Diana: In my heart, I’ve always been a writer. Writing has been a part of my studies and all of my job functions. And I have wanted to write a book ever since I can remember, only I didn’t have a story to tell. But, of course, I did. And it lent itself well to my preferred genre, erotic romance.
I’m the owner of a wine agency and have worked with legendary producers of rare and prestigious wines since 2004. I’ve stayed in famous wine-producing châteaux (castles/estates) and attended fabulous black-tie galas in Bordeaux, for example. As an insider, I’ve had a front row seat to this glamorous hedonistic world and the bigger than life individuals that pass through it. An idea started to germinate. My heroine would be the owner of a wine agency specializing in upscale wines. And it would put her in the path of a European billionaire industrialist — not unheard of in my business.

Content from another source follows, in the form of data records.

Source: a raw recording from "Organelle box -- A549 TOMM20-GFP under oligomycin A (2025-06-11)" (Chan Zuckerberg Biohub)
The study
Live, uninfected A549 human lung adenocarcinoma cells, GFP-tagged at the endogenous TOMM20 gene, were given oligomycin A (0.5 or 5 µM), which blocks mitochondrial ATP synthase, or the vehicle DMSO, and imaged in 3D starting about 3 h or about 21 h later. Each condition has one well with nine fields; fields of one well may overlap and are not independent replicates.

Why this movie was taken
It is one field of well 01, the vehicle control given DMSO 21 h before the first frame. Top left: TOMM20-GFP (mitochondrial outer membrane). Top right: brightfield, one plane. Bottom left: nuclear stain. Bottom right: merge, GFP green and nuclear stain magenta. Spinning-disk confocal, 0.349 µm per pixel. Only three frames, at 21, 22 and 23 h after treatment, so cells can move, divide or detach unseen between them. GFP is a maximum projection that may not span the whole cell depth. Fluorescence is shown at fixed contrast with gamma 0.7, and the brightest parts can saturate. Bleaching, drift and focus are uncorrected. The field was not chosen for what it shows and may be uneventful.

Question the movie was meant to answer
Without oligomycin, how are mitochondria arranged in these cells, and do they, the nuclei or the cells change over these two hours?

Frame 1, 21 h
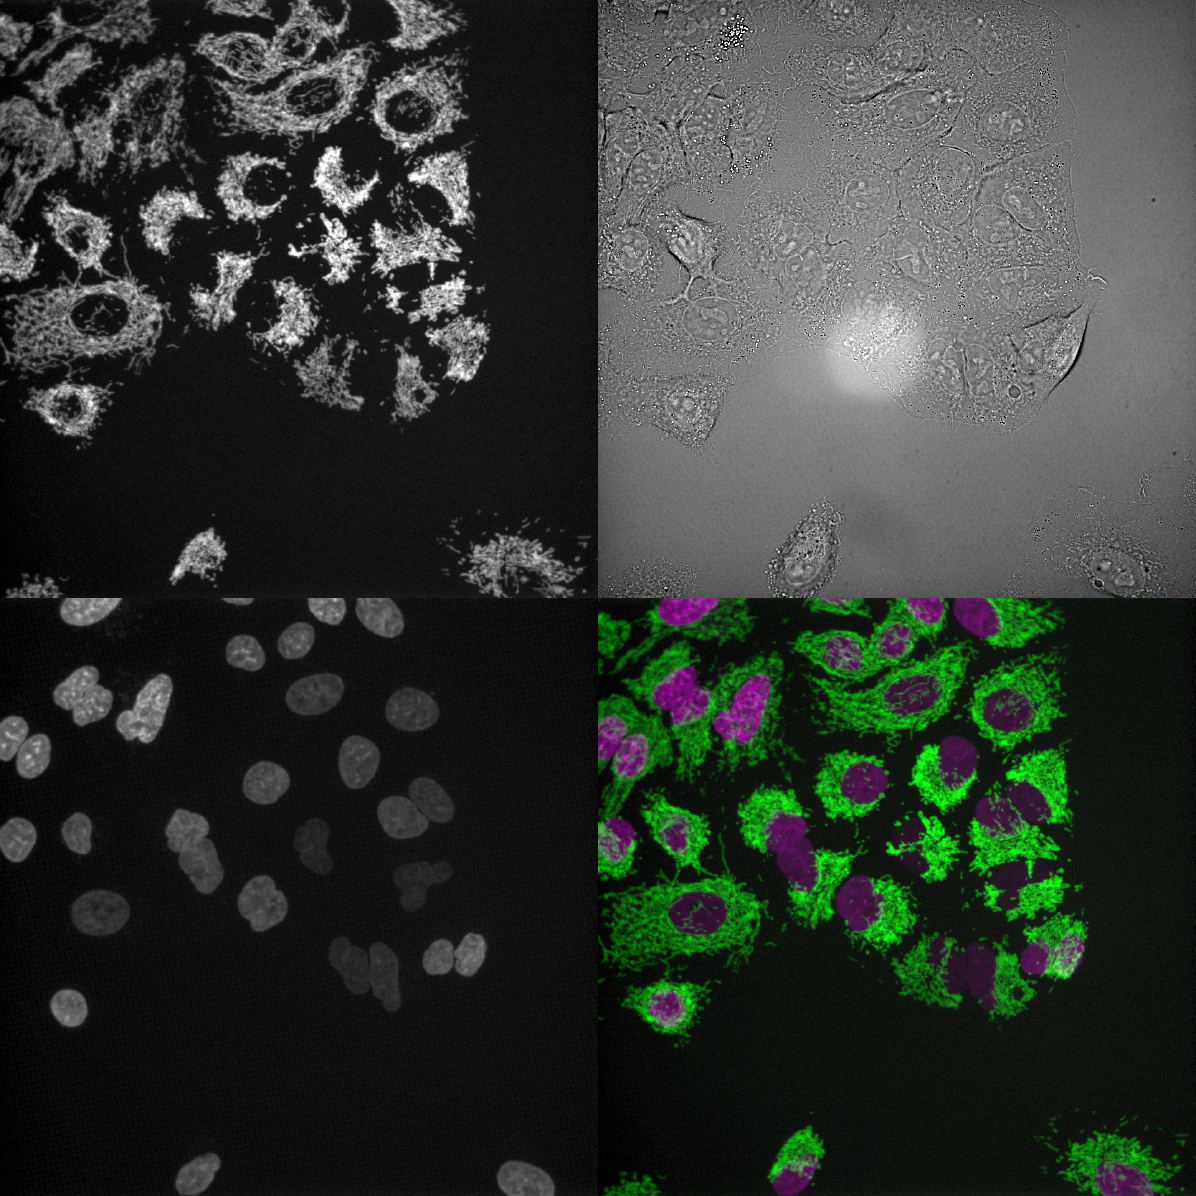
These A549 cells carry GFP on endogenous TOMM20, a receptor in the outer-membrane complex that imports proteins into mitochondria, so the signal maps mitochondrial shape and position, not ATP output or membrane potential. Mitochondria normally divide, fuse and travel along microtubules, while ATP synthase uses the proton gradient to make ATP. Oligomycin blocks that enzyme elsewhere in the experiment; these cells received only DMSO, so they provide the baseline.

At 21 h the cells form a spread epithelial island with a free edge, plus a few separate cells. Their mitochondria are abundant but arranged differently from cell to cell. One large cell holds a net of long tubules encircling its nucleus, with a few crossing it in projection, whereas many neighbours pack theirs into dense crescents on one side of the nucleus, with short pieces scattered outside. Fragments and compact masses therefore occur without the drug. A narrow cell sends branched processes over the large cell, and thin mitochondria appear to run along them.

Most nuclei are smooth ovals, but several are lobed or closely paired, and some within the island stain weakly; their outlines are as crisp as their neighbours', so uneven dye uptake or retention is likelier than focal depth. No mitotic figure is evident.

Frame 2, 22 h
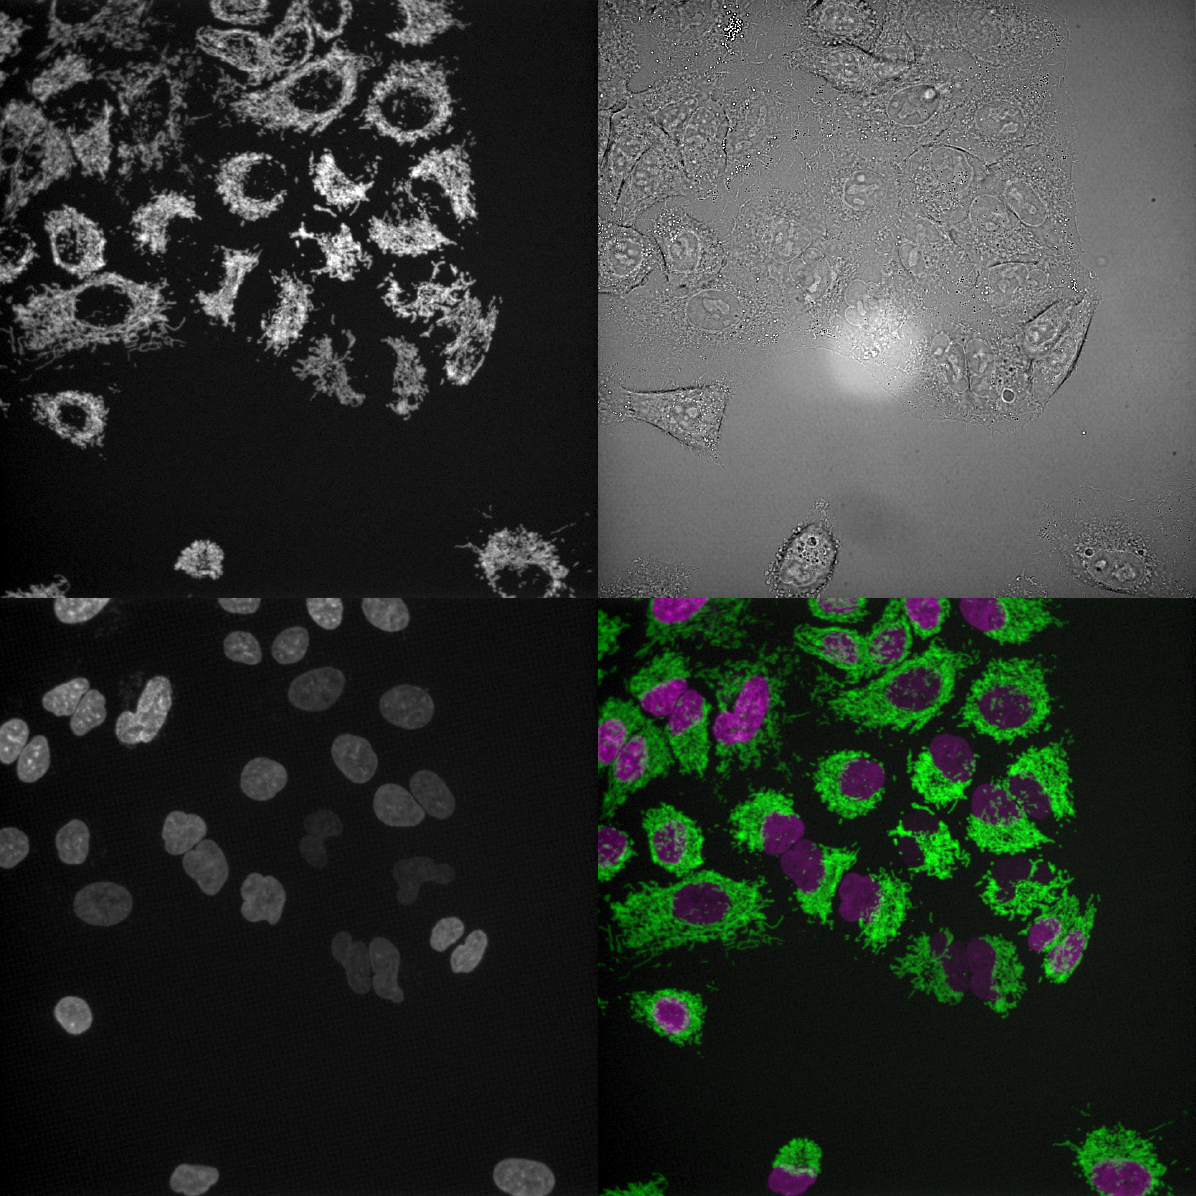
The control cells keep remodelling their shape and their mitochondria together, with no sign of wholesale fragmentation. The narrow cell has withdrawn its branched processes and become broader and rounder, and the mitochondria that already encircled its nucleus now form a wider basket. The large cell beneath keeps long tubules, but its net has been redrawn, with loose strands trailing toward the free edge. In two cells higher in the island the tubules over the nucleus look shorter than an hour before. Changing cell shape probably reorganises the microtubules that carry mitochondria, though an hourly interval cannot separate transport from fusion and fission.

Most crescents within the island stay on the same side of their nuclei, so this asymmetry is persistent. In the separate lower cell, mitochondria draw into a compact cap as the nucleus changes outline and vacuole-like bodies, small an hour ago, become conspicuous; stress or macropinocytosis could explain these, and focus may contribute. The lower-right cell also begins to gather its radiating mitochondria around the nucleus, leaving a few long strands at its edge.

Nuclei typically shift only about 2 µm, and a touching pair in the upper part of the island separates slightly. No mitosis or obvious cell loss is visible.

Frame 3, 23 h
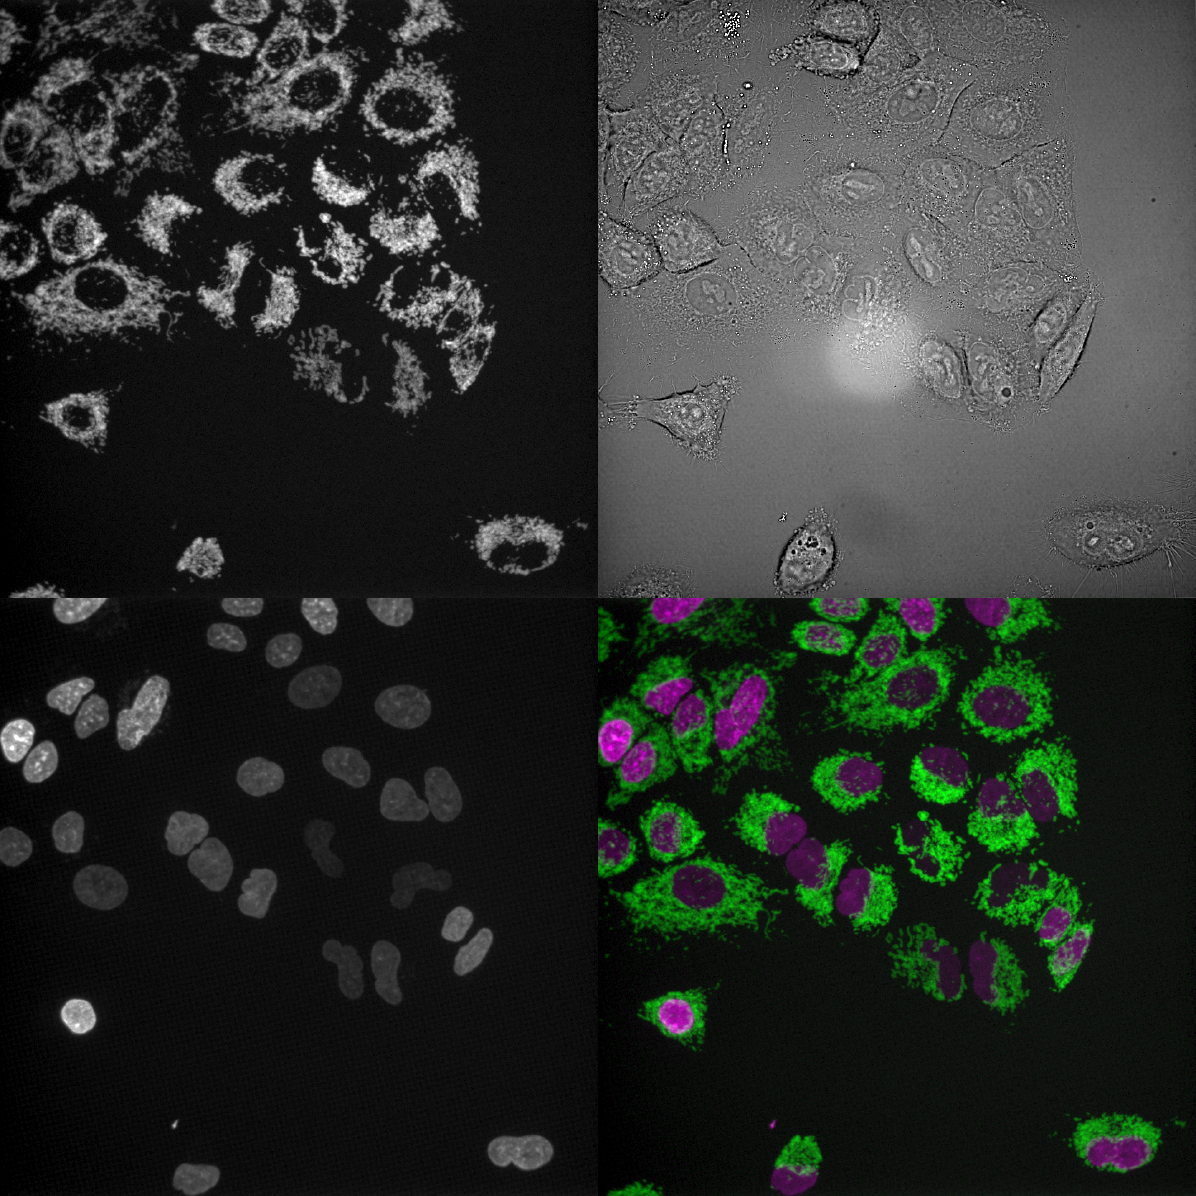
Several untreated cells contract during this hour, and many mitochondrial networks now look shorter and more granular. The large cell has fewer long strands trailing toward the free edge, and one dimmer cell at the margin holds separated, curved rods as it draws in and its nucleus parts from its neighbour's, their centres moving from about 10 to 14 µm apart. Near the top of the island, a stretched cell has rounded up and its mitochondria form a compact oval. Fission outpacing fusion is possible, perhaps from imaging stress, as is crowding of the same mitochondria into less space; sharpness barely falls, so focus is a weak explanation. Because this happens without oligomycin, fragmentation alone would not identify drug action.

The separate lower-right cell has pulled in its body, leaving fine, probably retraction fibres. Its mitochondria, already gathering, now close into a ring, and its nucleus has become bilobed, perhaps deformed by cell contraction; its vacuole-like bodies remain. The isolated cell below the island, already triangular, narrows further and leaves fibres at its tail. Its nucleus takes on nearly twice the stain without changing area much, as does one far-left nucleus, so greater dye uptake is likelier than chromatin compaction alone.

Most island crescents keep their side. No mitosis or clear cell death is visible.

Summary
TOMM20-GFP marks the mitochondrial outer membrane, showing network shape but not ATP output. Mitochondria are normally kept in shape by fusion, fission and transport along microtubules. At 21 h these DMSO-treated A549 cells ranged from a large cell with long tubules encircling its nucleus to island cells with dense crescents beside theirs. By 22 h the narrow cell had withdrawn its processes and its perinuclear ring of mitochondria had widened; the separate lower cell had gathered its own into a cap beside enlarging vacuole-like bodies, and the lower-right cell had begun drawing in its radiating mitochondria. By 23 h the lower-right cell body had contracted, leaving probable retraction fibres and a bilobed nucleus, while its vacuole-like bodies persisted. A stretched upper cell rounded up, and the triangular cell below the island narrowed. Many networks also looked more granular, through fission, crowding or both. Most crescents kept their side, though two weakly stained cells rearranged their mitochondria into partial rings. The coupling of mitochondrial layout to cell shape probably runs through the cytoskeleton, which was not imaged.

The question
Partly answered. Without oligomycin, mitochondria form perinuclear rings, one-sided crescents and tubular nets, with short pieces present from the start (21 h). Cell shape and mitochondrial layout clearly change: the narrow cell between 21 and 22 h, and the lower-right cell over both hours, its body contracting most between 22 and 23 h. The area occupied by mitochondria falls about 14% over two hours, and by 13–17% in three other control fields of this well, so this drift is shared by untreated cells; bleaching may contribute. The granular look is judged by eye; measured tubule segments did not shorten clearly. Most nuclei move only about 2 µm per hour with modest shape changes, apart from the bilobed and brightened ones at 23 h. No mitosis or clear death is visible here, but a metaphase cell in another field shows that cells in this well still enter mitosis. One field cannot define the normal range or show an oligomycin effect.

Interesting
1. Some neighbouring cells form mirror-image pairs in all three frames: their nuclei lie close together and their mitochondria face outward. They could be sister cells, or contact could be orienting their microtubules. The arrangement is clear, its cause unknown. Lineage tracking plus centrosome and microtubule labels would test this.

2. The four weakest nuclei, inside and at the lower margin of the island, are all lobed and remain so for two hours, although their cells have well-resolved mitochondria. But one of the brightest nuclei is lobed too, and another control field has weak nuclei that are smooth ovals, so the link between shape and weak staining is doubtful. The weak cells may share ancestry, DNA content or dye efflux: about 1% of A549 cells excluded Hoechst in one study, and such cells had more ABCG2 mRNA (PMC5354815). The cause is speculative. An ABCG2 inhibitor, DNA measurement after fixation and a lamin stain would separate these.

3. Two nuclei brightened about 1.8-fold between 22 and 23 h: that of the triangular cell and one at the far left without obvious contraction. The first kept nearly the same area while its total stain almost doubled, and in three other control fields about a fifth to a third of tracked nuclei brightened at least 1.4-fold in the same hour. Patchy dye entry or retention therefore explains this better than contraction, with moderate confidence; reduced membrane integrity is possible. The bilobed nucleus of the contracting lower-right cell is a separate change. A membrane-impermeant dye and frequent 3D imaging of total nuclear stain, with myosin inhibition, would test both.

One of my wine producers suggested that I write a series and continue the wine theme. I thought it was a great idea. And besides, I kept writing supporting and minor characters that demanded their own stories. They wouldn’t leave me alone. I had no choice. That’s how the Desire & Luxury Wine Series was born. By the way, the titles of my four books in the series were borrowed from the wine industry but hint at a different meaning.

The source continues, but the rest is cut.